─── Supplied data ───
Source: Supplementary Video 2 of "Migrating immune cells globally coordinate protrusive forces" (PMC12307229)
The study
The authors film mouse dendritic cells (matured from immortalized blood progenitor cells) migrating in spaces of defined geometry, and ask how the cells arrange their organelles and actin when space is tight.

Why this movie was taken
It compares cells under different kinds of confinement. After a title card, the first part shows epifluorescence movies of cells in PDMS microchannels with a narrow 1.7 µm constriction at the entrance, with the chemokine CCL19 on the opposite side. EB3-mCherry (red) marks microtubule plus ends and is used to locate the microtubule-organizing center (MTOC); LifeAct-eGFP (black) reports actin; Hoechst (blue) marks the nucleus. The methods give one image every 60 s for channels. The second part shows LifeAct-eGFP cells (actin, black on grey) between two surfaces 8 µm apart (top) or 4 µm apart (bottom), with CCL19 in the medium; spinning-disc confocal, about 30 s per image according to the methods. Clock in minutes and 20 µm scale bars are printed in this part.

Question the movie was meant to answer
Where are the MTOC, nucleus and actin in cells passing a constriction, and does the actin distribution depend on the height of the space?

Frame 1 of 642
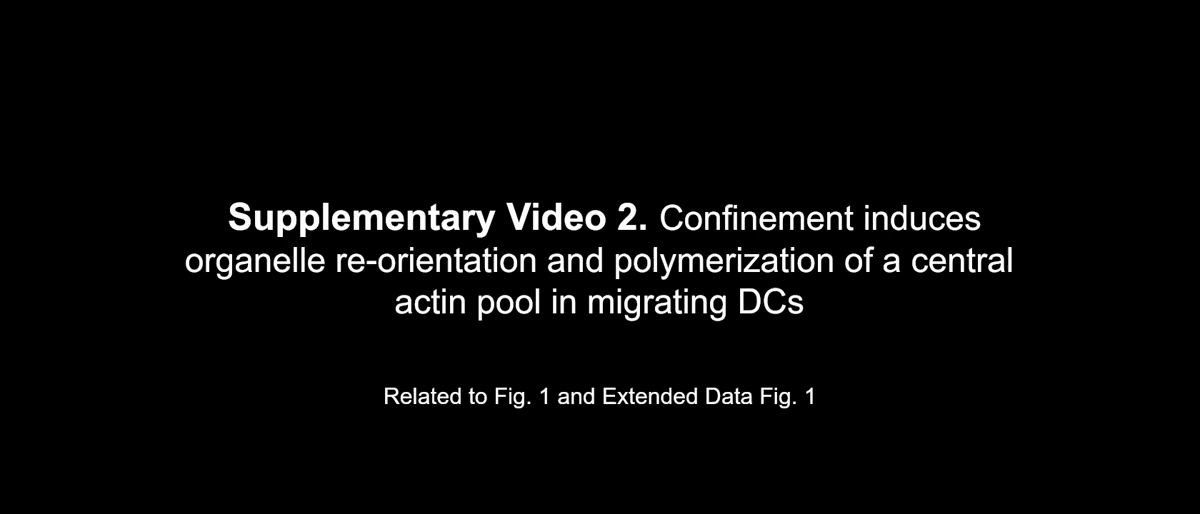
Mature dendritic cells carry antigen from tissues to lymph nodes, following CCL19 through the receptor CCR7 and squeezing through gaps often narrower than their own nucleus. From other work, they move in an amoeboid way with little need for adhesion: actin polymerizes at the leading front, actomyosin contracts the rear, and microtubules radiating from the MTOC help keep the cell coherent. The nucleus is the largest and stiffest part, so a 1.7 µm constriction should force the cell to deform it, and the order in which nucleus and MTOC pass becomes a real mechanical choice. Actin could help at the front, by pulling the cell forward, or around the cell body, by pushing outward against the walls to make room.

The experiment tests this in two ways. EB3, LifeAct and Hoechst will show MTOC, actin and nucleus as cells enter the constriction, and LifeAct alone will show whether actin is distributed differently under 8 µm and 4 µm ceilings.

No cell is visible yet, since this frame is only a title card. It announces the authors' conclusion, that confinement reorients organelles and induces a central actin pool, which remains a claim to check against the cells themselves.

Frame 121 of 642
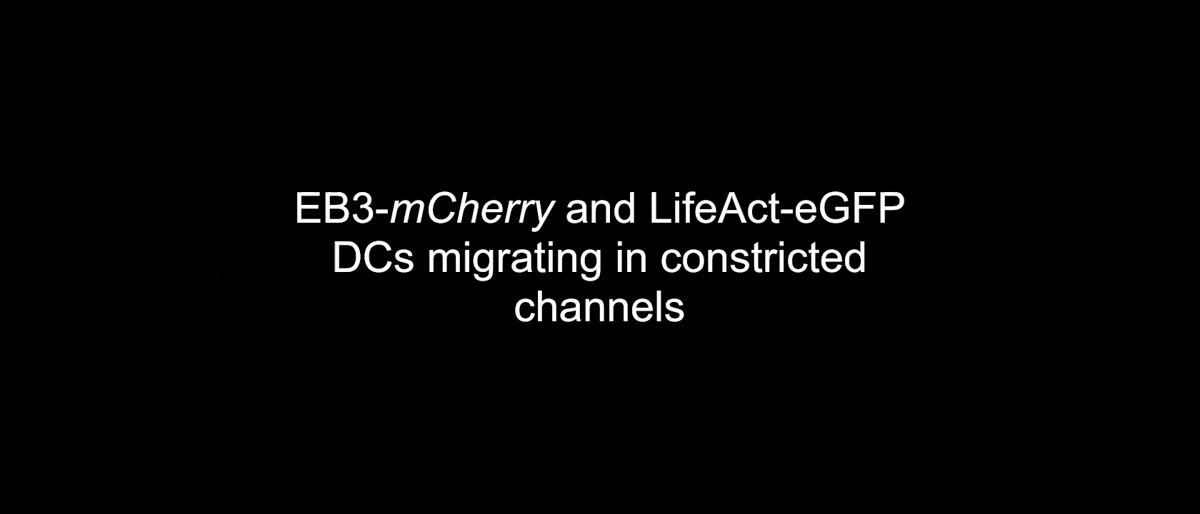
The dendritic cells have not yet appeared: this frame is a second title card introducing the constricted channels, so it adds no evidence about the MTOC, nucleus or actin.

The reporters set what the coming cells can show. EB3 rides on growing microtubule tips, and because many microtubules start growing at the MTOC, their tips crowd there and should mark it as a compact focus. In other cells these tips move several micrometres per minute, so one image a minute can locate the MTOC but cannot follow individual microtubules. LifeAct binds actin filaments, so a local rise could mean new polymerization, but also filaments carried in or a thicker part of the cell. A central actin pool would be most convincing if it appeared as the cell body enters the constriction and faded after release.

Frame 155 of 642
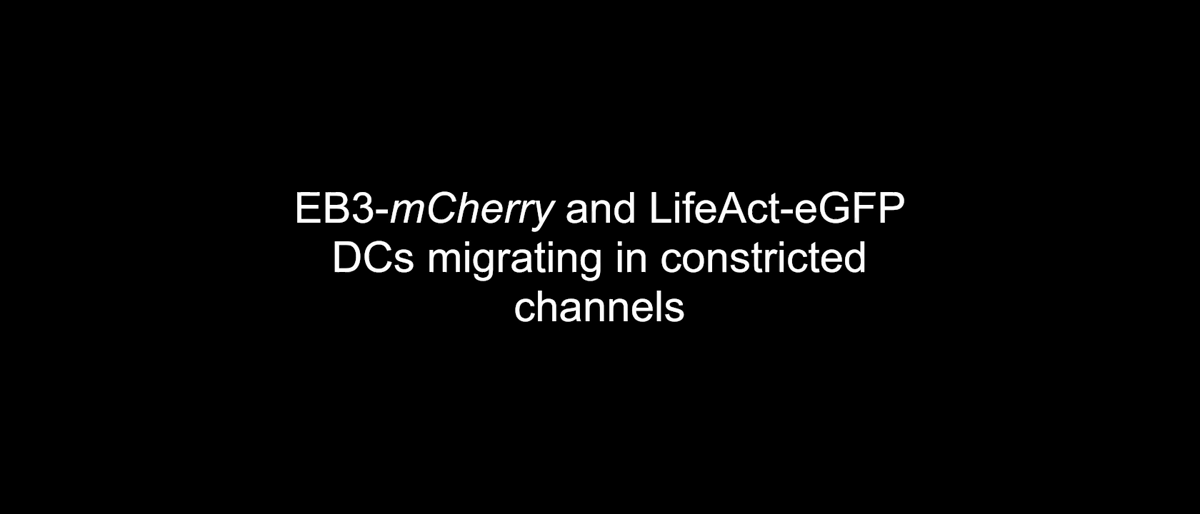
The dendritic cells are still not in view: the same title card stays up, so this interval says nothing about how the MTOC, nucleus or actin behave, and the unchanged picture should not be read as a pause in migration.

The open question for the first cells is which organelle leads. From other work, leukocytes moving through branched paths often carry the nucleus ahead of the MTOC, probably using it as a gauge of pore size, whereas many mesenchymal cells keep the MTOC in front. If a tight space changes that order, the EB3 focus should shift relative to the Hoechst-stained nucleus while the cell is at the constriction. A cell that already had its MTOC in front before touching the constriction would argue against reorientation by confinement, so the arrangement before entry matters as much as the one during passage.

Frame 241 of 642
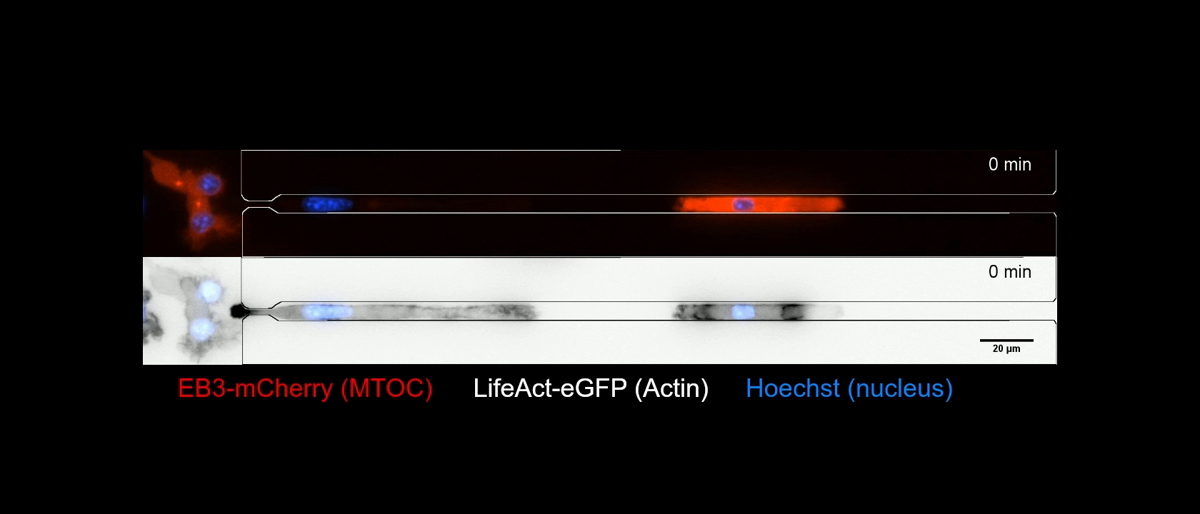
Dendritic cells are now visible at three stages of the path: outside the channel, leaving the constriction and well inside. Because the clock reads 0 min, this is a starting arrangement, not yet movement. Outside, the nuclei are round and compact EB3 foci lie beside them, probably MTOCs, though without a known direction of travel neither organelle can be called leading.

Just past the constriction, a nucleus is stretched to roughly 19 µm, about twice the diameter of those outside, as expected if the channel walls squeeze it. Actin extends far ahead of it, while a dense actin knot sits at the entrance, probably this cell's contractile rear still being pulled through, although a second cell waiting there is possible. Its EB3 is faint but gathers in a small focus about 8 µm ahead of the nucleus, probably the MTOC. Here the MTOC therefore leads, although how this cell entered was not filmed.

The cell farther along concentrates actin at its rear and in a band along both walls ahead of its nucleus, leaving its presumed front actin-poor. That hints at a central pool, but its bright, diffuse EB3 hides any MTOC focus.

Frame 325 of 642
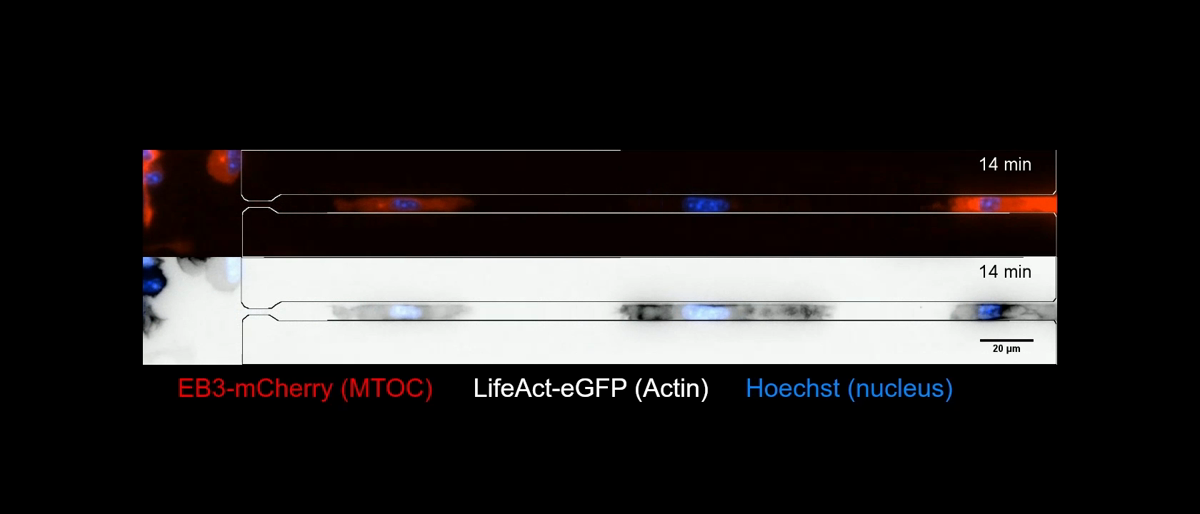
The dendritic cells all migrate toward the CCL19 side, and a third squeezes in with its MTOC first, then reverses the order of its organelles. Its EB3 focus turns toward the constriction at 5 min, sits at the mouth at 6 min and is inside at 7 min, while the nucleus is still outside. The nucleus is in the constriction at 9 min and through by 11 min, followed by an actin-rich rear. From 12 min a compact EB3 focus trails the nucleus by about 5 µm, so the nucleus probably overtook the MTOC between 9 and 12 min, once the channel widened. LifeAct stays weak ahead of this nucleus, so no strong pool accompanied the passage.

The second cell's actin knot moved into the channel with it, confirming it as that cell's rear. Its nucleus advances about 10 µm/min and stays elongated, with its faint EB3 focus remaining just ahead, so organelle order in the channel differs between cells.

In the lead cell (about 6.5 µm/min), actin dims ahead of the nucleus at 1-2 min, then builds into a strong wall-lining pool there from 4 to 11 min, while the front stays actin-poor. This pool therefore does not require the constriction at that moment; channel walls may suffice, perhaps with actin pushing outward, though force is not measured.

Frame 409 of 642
───
**What you are asked to do**
Only the number is wanted: how many lines in the material above contain the string "does"?

**Problem solution**
2